From the development perspective, the idea is to continuously measure and analyze the process and make improvements and adjustments accordingly. When talking about the data development process, it is rather ironic if the development processes are not actually analyzed and optimized based on data and metrics. However, the weight on the optimization should not only be on the throughput of the team. As said, on a higher level, there is the quality present as well. 

It is not the easiest task to optimize the throughput and quality in a scalable cloud environment where the resources scale and the costs follow. As the engineering work also has a price tag, it is a delicate balance between time to market, performance, and scalability of the data pipelines and products – not forgetting about the Ops part with the maintenance costs. In the end, what we would like to see is a productive DataOps team and a well-working data platform delivering value with predictable run and development costs. The more standardized development patterns you have in place, the more predictable development and running costs you will have on your platform!

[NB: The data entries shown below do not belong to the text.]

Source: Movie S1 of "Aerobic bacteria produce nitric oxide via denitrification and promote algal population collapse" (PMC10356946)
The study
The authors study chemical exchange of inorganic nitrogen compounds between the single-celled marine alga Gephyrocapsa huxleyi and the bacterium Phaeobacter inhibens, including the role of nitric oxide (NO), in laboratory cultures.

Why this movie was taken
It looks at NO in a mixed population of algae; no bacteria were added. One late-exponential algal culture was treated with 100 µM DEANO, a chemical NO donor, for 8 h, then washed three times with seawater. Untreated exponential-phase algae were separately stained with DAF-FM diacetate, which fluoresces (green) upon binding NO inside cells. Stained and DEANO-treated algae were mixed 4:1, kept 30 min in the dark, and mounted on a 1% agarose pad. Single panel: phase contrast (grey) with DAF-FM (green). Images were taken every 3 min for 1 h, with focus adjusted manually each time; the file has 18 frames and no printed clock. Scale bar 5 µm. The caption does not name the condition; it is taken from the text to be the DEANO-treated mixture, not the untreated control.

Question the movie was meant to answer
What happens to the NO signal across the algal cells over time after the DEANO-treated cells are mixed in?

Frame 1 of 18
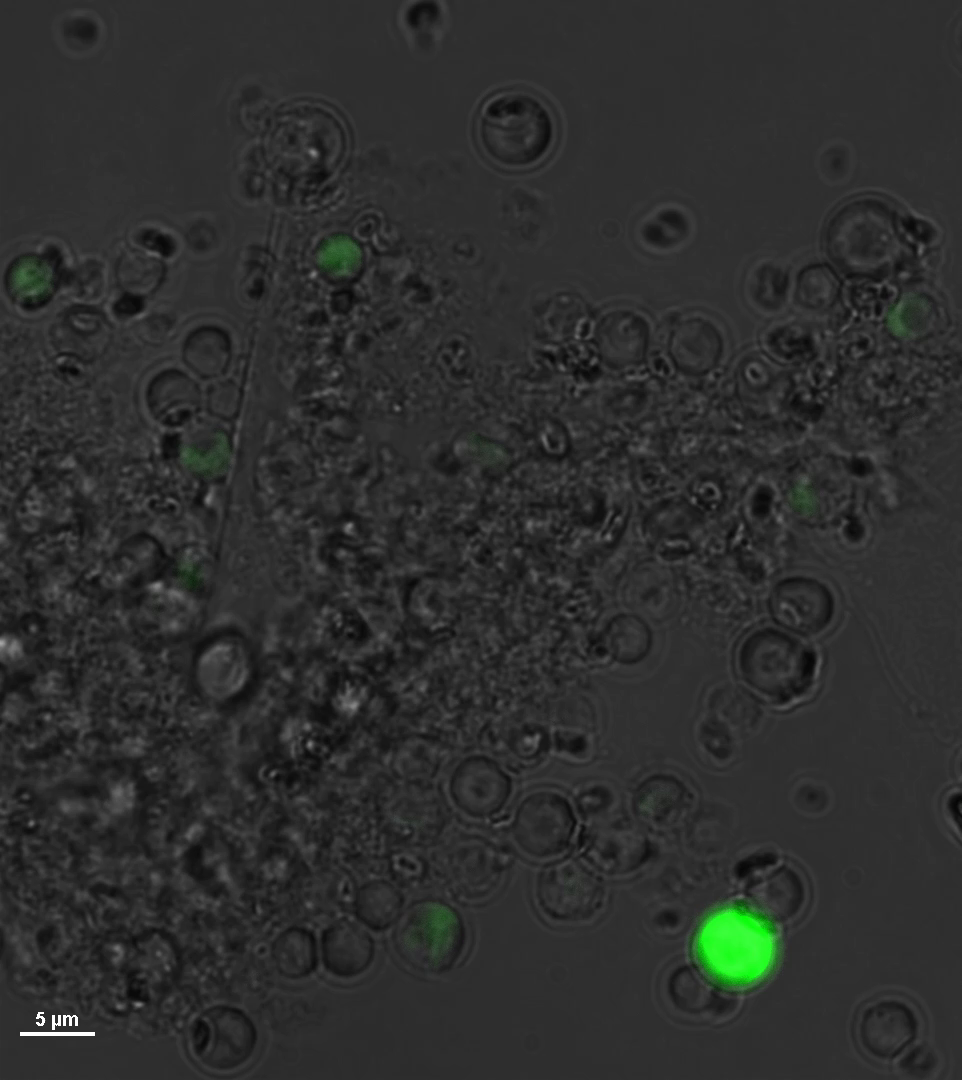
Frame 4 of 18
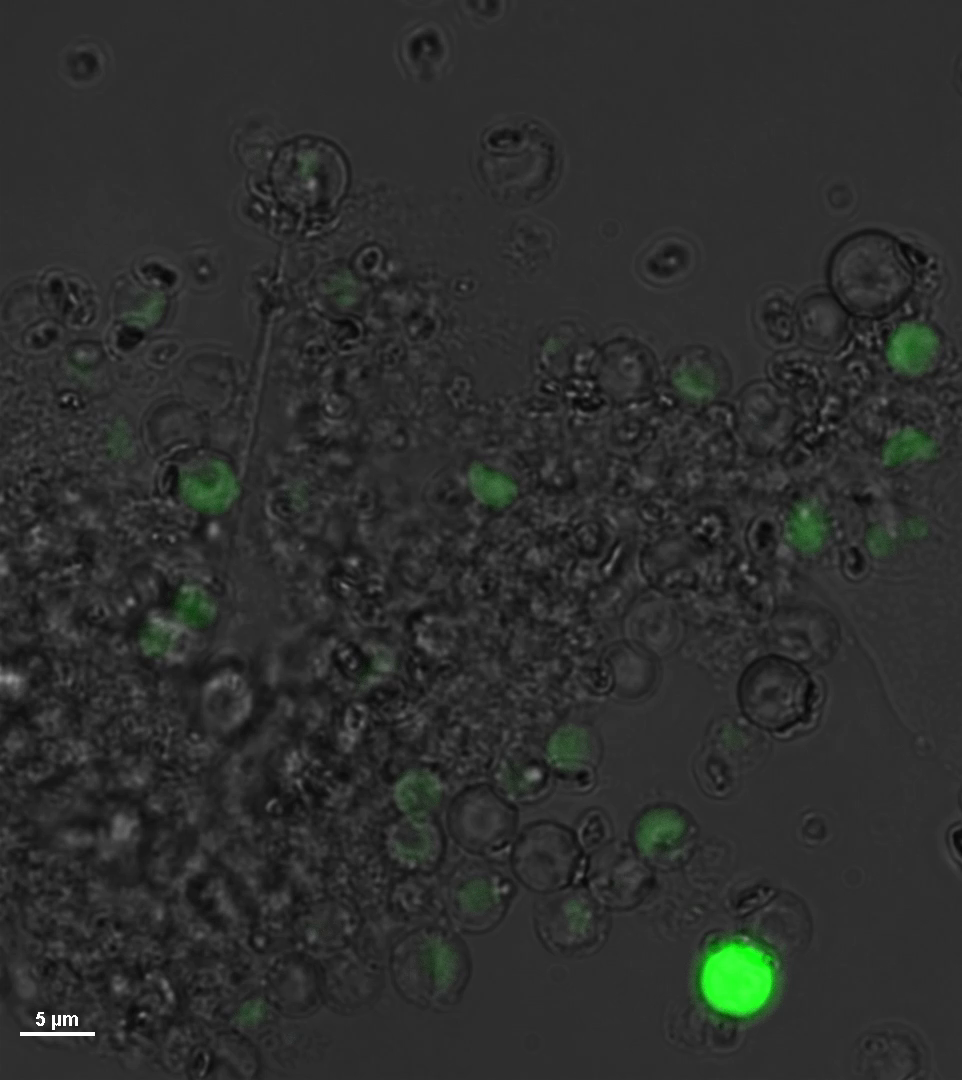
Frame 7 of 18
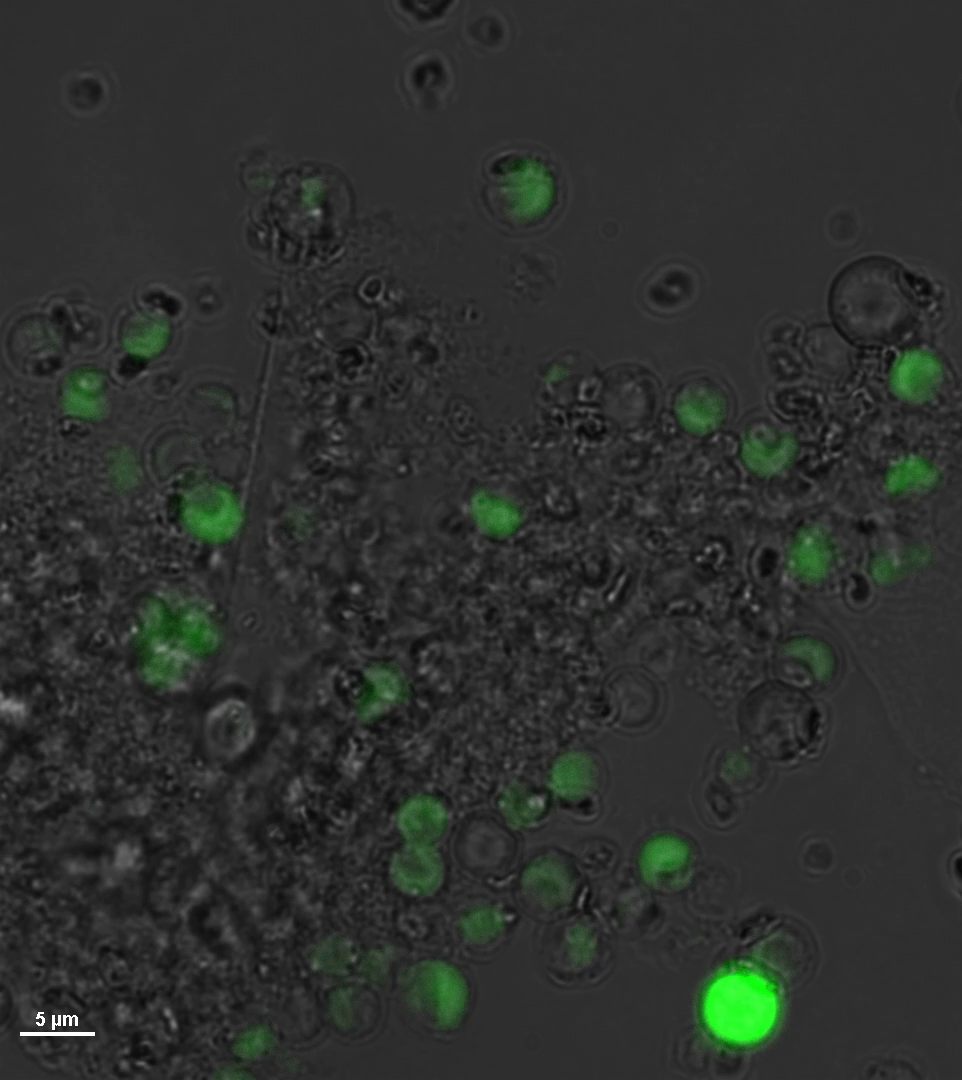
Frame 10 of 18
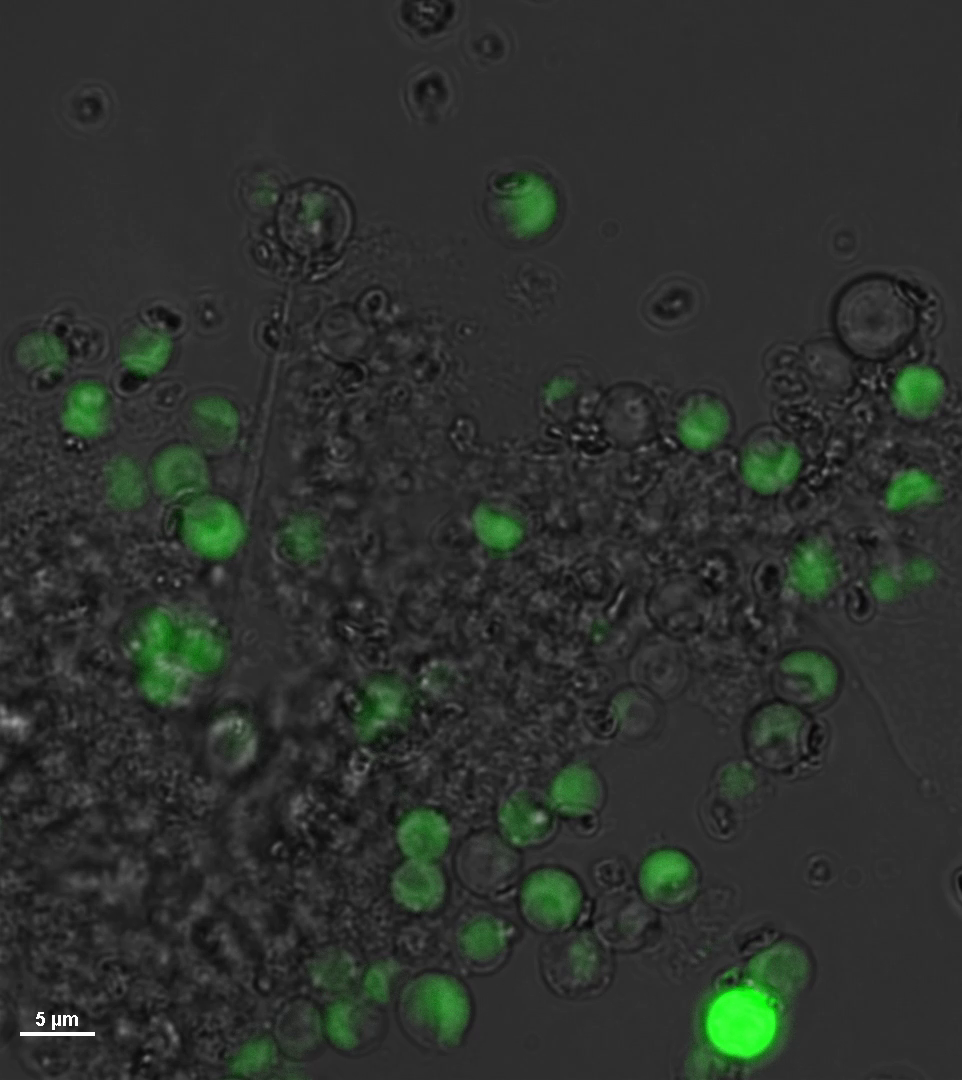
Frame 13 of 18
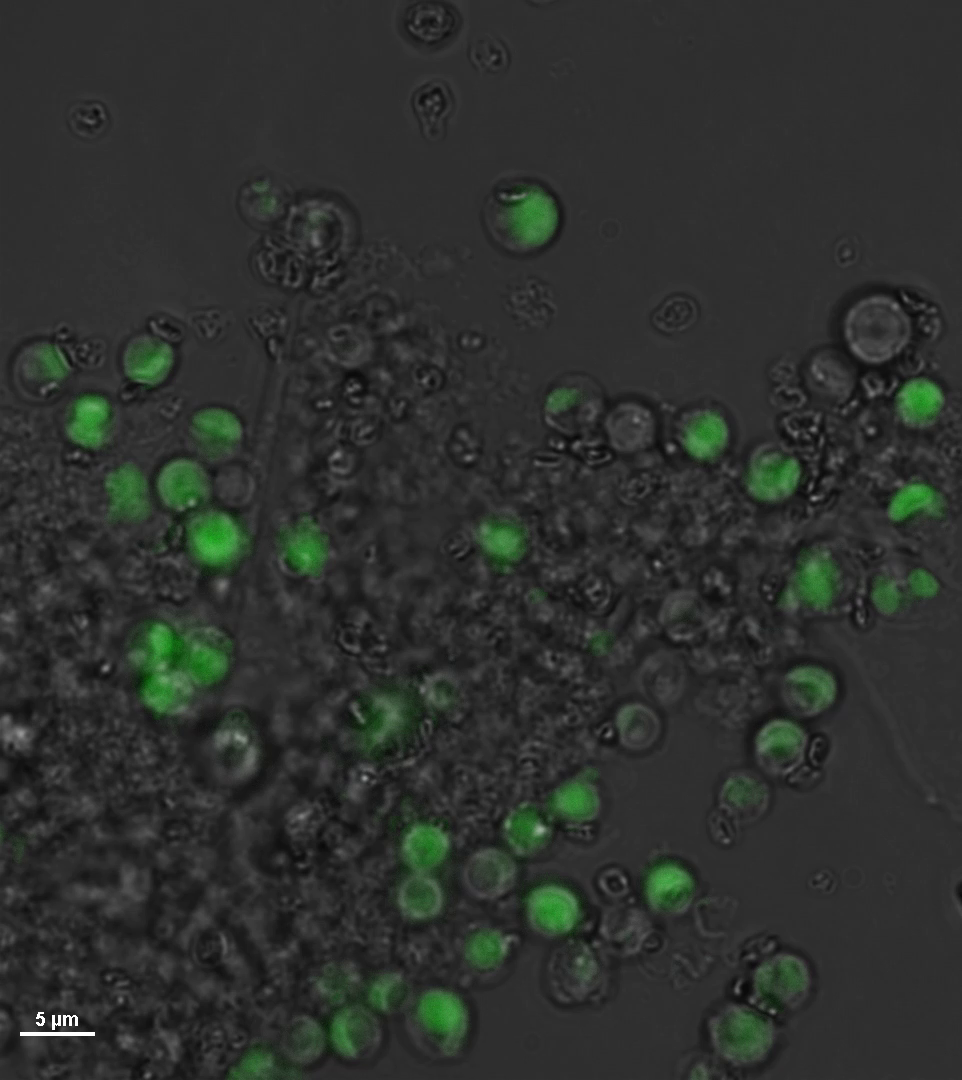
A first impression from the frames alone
Most of the response comes after imaging begins, not during the preceding 30 min of co-incubation. Seen: only about six algae are detectably lit in frame 1, after 30 min mixed in the dark, yet most of the others light up during roughly the first 27 min of imaging. Established: NO crosses this distance in seconds, and light can drive dye oxidation, nitrite photochemistry and photosynthetic or stress responses. Inference: the rise may be timed by light or mounting on agarose rather than by mixing. A slow induced response of about 30-60 min to the treated cells is the alternative.

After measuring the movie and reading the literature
Most algae light up during imaging
Of 46 algae that ever show the nitric-oxide dye signal, 7 are visibly lit when filming starts and 37 first become visible during the next half hour, but one movie without its control cannot say whether time since mixing, the imaging light, the mounting or the display cut-off sets that timing.

Algae stained with the NO dye DAF-FM were mixed with DEANO-treated, washed algae, kept 30 min in the dark, put on agarose and imaged every 3 min. The tests that would identify the cause (unexposed fields of the same age, varied exposure, the untreated time-lapse) are not available, so the cause remains open.

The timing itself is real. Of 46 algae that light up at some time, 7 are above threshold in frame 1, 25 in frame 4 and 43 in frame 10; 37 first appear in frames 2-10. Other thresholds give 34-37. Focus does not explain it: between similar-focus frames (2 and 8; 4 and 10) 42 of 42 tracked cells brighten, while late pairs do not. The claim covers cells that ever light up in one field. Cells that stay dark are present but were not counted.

One solution for streamlining or speeding the development is to automate as many parts of the development process as possible. Pattern-based development methodologies and architecture make automation usually more effective. However, you should always pay attention to the effort-gain ratio when starting to automate tasks; if you save one day of work by using ten days to automate the task, is it worth it? 

Balancing with the data quality

From the pipeline or product perspective, the focus should be architecturally consistent, robust, and trustworthy data pipelines and products that perform within the requirements. And then there is data quality.

Data quality can, of course, be measured and monitored as part of the DataOps, but data quality issues rarely have anything to do with data development. Mostly the quality issues of the business applications became visible on reports or analytics built on top of the data platform.

Some of the data quality issues can be addressed on the data platform, but you should always keep in mind that the correct place to fix the data quality issues is where the data is produced. The further downstream you go, the higher cost and the less impact the fix has. From the operations perspective, these and all other types of fixes should be done in a way that repairs the whole issue, not just the symptom.

You can read more on data quality management from our whitepaper: Data Quality Monitoring with Agile Data Engine. 

Summary

To achieve a harmonious balance between quality management and lean principles, organizations should adopt a holistic approach. By integrating Total Quality Management  and Lean methodologies into DataOps practices, we can foster a culture of continuous improvement and waste elimination throughout the product's lifecycle. Embracing data-driven decision-making and prioritizing value in the backlog, we can streamline development processes and enhance the efficiency, effectiveness and predictability of data products.